§ **Task item**:
Report every line in the listing below where the string "Supplementary" shows up.
"""
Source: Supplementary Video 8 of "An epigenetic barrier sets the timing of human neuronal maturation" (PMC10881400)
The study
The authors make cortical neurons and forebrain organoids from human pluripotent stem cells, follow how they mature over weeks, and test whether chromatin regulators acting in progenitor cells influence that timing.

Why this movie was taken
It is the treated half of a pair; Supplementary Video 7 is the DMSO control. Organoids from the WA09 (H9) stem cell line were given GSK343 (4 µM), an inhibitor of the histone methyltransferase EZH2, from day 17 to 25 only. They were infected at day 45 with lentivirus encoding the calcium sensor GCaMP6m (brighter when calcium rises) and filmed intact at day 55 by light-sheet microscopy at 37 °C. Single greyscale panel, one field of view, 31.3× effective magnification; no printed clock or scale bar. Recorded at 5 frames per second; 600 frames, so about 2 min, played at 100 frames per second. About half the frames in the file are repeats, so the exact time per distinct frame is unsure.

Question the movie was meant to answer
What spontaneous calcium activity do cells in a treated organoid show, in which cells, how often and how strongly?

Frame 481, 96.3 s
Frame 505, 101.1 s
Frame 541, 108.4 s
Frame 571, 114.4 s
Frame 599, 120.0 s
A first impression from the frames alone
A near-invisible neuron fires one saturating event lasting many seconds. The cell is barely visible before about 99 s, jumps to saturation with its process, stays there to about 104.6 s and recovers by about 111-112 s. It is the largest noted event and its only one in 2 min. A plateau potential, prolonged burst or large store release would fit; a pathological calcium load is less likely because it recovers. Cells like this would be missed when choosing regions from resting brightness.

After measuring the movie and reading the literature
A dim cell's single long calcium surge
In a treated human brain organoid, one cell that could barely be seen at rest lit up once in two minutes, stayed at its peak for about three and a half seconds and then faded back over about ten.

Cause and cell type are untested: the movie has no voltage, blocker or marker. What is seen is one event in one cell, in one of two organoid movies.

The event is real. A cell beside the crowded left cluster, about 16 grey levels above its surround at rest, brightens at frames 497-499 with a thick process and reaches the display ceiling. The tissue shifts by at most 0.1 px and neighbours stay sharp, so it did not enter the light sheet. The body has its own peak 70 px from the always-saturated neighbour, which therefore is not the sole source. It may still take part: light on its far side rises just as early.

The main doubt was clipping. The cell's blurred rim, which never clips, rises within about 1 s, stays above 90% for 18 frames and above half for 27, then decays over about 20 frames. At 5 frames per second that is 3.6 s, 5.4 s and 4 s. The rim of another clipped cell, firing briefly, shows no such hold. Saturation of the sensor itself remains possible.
"""
"""
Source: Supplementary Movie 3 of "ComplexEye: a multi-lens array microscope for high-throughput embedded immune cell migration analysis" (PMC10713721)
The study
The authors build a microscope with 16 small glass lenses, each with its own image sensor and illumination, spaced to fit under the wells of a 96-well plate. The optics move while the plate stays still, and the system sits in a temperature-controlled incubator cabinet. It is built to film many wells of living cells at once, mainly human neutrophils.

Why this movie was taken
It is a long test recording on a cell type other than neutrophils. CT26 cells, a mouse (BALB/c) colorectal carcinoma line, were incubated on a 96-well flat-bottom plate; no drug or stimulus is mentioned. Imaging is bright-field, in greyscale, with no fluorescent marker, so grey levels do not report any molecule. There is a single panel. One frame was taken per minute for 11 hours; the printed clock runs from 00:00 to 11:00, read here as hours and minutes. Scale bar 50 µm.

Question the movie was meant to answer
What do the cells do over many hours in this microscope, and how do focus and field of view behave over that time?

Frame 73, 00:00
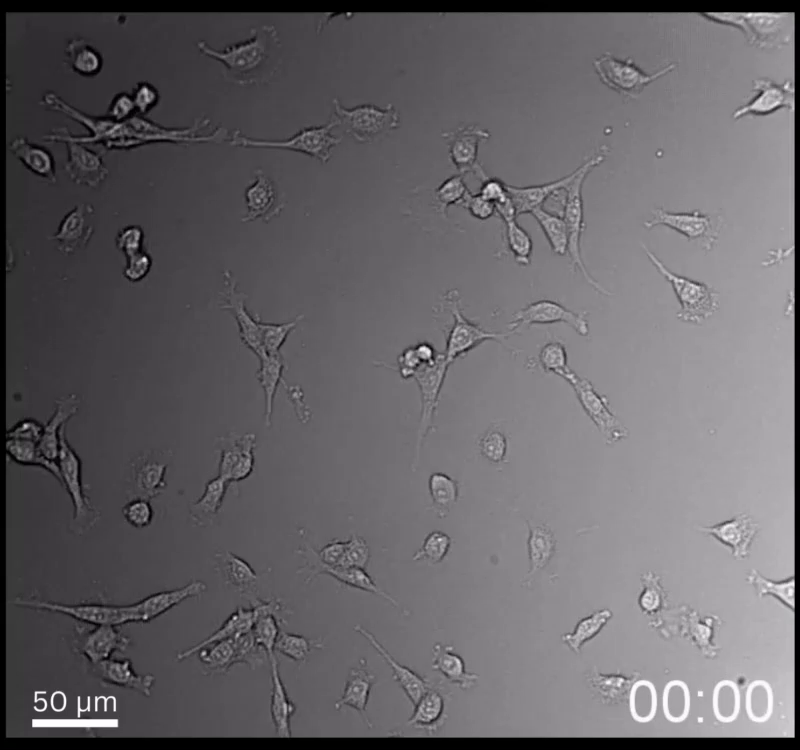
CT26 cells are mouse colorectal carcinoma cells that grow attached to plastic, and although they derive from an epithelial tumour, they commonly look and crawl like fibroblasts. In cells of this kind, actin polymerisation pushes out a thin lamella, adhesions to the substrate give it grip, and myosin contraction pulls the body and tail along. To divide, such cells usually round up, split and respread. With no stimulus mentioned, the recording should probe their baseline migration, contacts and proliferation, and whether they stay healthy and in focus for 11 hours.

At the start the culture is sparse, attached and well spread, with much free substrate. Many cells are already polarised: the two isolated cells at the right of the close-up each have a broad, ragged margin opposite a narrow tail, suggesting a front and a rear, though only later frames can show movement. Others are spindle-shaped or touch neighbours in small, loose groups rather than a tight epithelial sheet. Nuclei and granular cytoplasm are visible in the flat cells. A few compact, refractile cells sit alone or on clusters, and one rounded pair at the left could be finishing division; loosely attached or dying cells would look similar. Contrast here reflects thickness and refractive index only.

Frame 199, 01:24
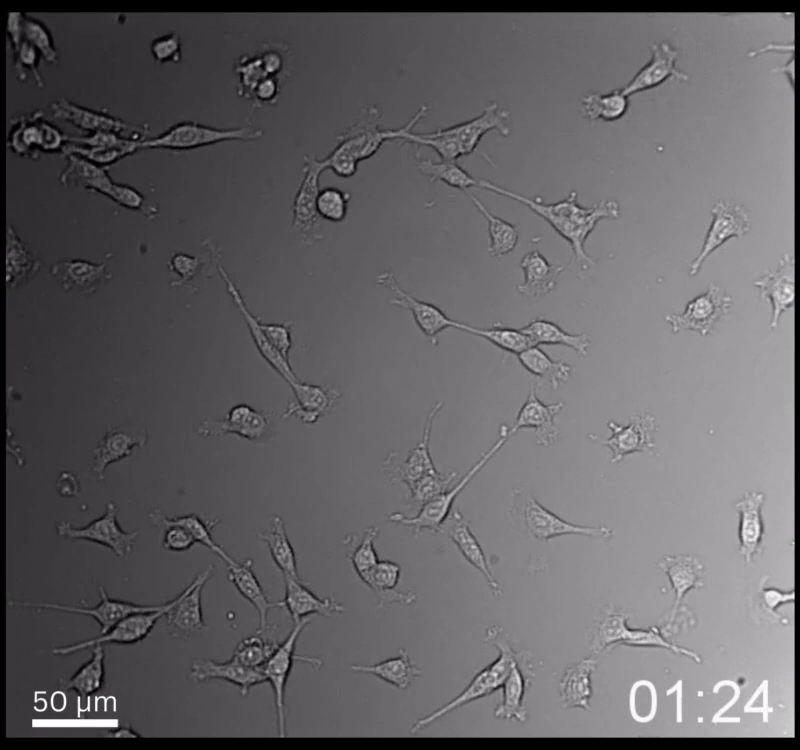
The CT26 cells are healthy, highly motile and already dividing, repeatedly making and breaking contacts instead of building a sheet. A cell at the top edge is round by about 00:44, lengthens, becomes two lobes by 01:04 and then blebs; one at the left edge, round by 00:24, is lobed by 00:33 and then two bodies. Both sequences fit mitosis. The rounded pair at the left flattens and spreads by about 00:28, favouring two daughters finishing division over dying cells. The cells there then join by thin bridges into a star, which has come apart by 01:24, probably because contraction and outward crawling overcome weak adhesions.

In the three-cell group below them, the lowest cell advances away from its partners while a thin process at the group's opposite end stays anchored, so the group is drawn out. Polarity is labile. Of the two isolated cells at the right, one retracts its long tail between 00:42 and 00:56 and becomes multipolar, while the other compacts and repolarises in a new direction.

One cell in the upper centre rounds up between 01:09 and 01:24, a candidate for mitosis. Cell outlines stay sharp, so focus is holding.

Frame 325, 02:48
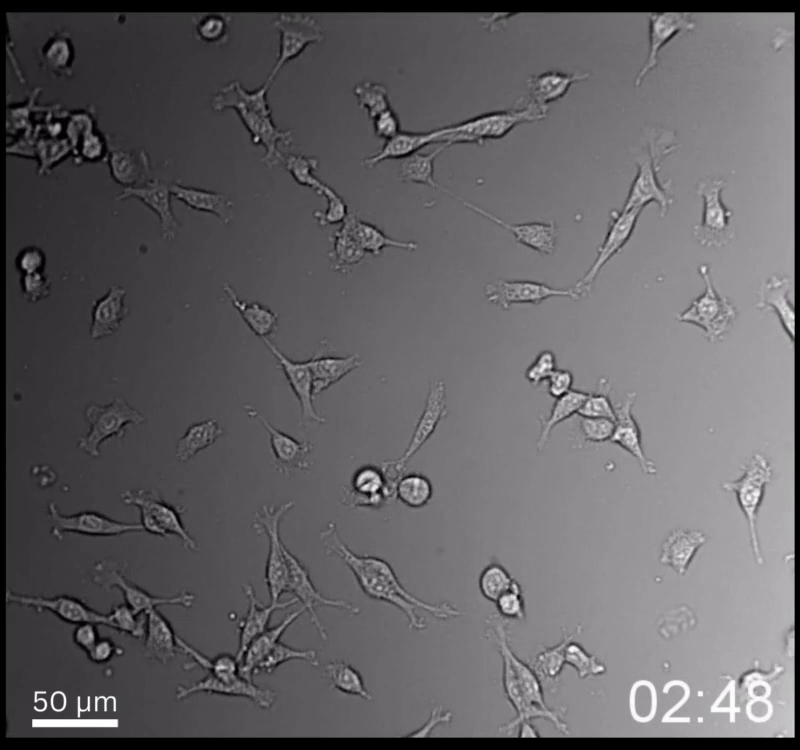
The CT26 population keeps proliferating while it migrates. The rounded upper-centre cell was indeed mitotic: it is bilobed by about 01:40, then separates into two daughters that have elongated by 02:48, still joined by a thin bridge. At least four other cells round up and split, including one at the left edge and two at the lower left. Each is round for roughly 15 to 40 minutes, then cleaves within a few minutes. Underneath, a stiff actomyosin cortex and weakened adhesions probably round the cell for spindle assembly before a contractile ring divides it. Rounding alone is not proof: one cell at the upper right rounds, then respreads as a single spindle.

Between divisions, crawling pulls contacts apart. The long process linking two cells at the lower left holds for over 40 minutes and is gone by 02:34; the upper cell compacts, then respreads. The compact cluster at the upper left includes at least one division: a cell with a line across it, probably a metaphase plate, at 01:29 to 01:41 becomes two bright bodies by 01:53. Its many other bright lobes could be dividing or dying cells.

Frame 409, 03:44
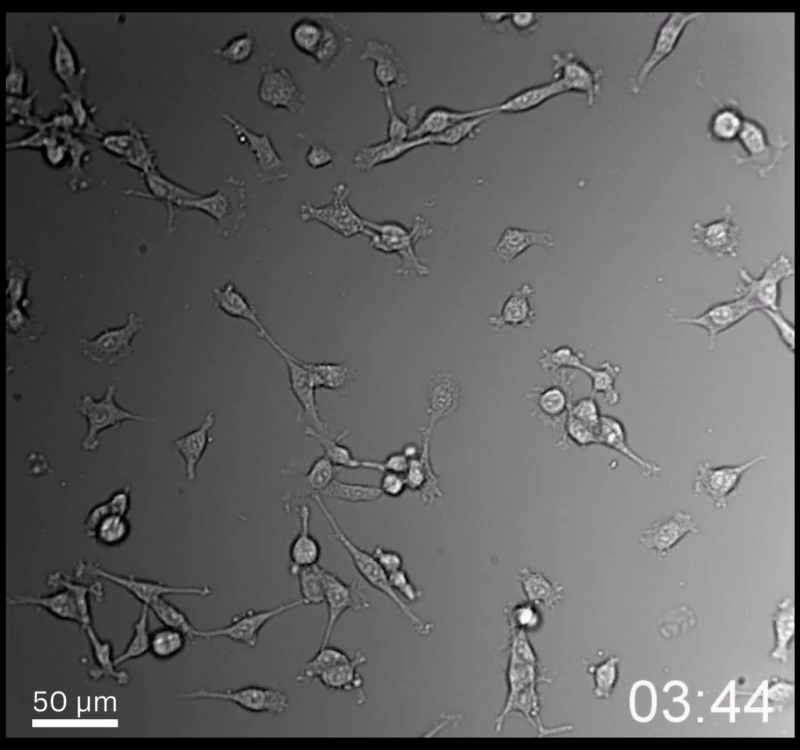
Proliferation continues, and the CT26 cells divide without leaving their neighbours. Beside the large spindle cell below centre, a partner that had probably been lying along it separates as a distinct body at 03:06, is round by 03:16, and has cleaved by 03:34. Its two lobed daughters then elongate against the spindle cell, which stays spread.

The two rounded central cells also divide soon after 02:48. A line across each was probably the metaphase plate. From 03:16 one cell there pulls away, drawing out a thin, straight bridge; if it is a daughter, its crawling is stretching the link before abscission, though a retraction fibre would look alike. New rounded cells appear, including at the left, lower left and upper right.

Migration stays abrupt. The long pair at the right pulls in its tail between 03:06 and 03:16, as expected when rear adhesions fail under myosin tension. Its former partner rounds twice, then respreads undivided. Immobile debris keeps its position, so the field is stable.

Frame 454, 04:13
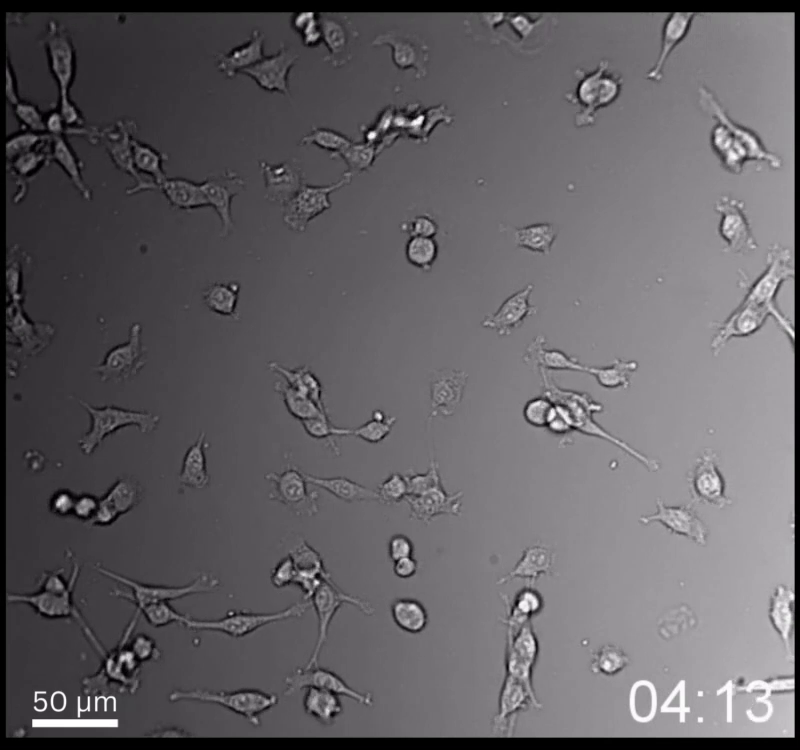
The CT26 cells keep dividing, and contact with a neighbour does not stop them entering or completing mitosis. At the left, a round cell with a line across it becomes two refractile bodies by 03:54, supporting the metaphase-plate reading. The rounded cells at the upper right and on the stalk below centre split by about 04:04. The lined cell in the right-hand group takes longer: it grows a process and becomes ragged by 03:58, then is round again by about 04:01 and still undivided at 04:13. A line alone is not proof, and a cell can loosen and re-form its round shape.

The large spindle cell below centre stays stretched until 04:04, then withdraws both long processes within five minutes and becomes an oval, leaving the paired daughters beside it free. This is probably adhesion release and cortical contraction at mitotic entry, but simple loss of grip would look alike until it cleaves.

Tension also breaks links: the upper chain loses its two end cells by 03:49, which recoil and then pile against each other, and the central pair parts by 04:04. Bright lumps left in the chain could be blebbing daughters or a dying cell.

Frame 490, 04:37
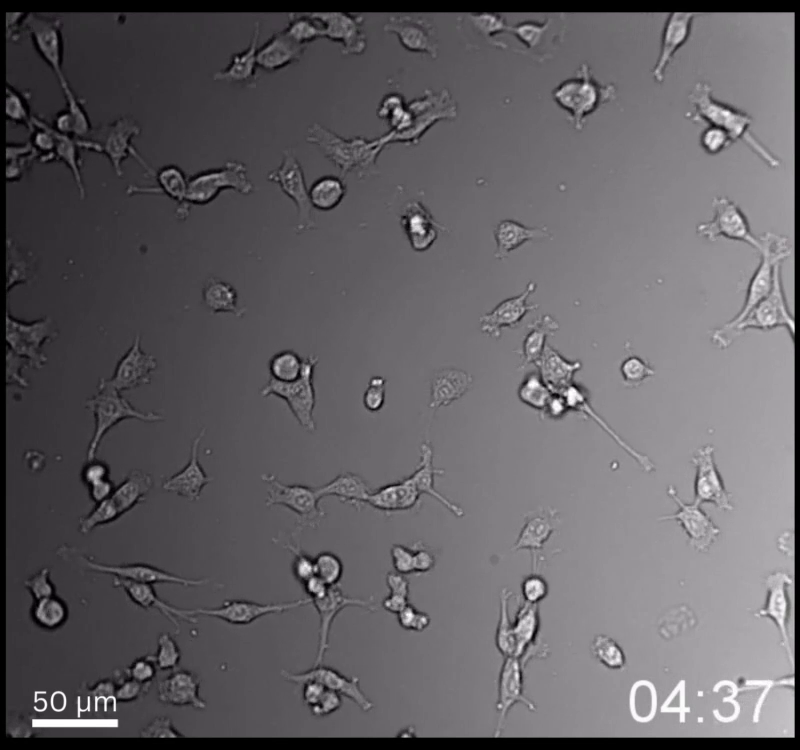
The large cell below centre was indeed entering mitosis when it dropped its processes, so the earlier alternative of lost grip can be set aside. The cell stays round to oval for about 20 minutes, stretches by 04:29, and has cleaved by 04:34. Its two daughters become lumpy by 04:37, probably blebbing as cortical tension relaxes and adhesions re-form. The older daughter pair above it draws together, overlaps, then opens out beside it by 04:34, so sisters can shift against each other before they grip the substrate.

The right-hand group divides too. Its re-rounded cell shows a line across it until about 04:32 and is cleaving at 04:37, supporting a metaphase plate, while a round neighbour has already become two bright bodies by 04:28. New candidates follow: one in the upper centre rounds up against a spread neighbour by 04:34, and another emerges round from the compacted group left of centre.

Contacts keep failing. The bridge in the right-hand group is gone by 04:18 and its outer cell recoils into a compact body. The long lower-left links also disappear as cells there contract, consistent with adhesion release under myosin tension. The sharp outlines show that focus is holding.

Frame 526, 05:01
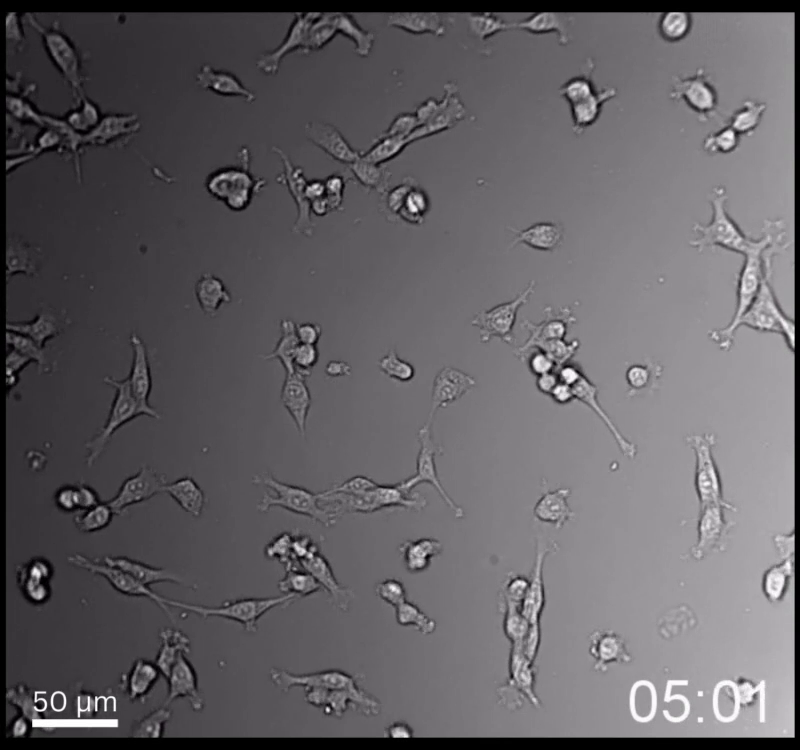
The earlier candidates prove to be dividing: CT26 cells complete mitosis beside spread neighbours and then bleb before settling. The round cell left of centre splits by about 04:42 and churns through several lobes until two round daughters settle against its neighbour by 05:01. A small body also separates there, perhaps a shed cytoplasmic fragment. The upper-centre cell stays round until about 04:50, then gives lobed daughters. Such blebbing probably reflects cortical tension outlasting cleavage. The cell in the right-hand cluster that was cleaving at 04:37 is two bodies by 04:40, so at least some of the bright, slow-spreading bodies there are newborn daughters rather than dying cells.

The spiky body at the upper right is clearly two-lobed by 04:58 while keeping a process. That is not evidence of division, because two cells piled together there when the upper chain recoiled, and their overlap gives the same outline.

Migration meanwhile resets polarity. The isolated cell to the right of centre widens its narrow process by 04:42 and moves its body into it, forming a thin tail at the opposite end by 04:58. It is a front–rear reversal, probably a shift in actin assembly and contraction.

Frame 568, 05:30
"""
§ **Worked solution**:
Source: Supplementary Video 8 of "An epigenetic barrier sets the timing of human neuronal maturation" (PMC10881400)
It is the treated half of a pair; Supplementary Video 7 is the DMSO control. Organoids from the WA09 (H9) stem cell line were given GSK343 (4 µM), an inhibitor of the histone methyltransferase EZH2, from day 17 to 25 only. They were infected at day 45 with lentivirus encoding the calcium sensor GCaMP6m (brighter when calcium rises) and filmed intact at day 55 by light-sheet microscopy at 37 °C. Single greyscale panel, one field of view, 31.3× effective magnification; no printed clock or scale bar. Recorded at 5 frames per second; 600 frames, so about 2 min, played at 100 frames per second. About half the frames in the file are repeats, so the exact time per distinct frame is unsure.
Source: Supplementary Movie 3 of "ComplexEye: a multi-lens array microscope for high-throughput embedded immune cell migration analysis" (PMC10713721)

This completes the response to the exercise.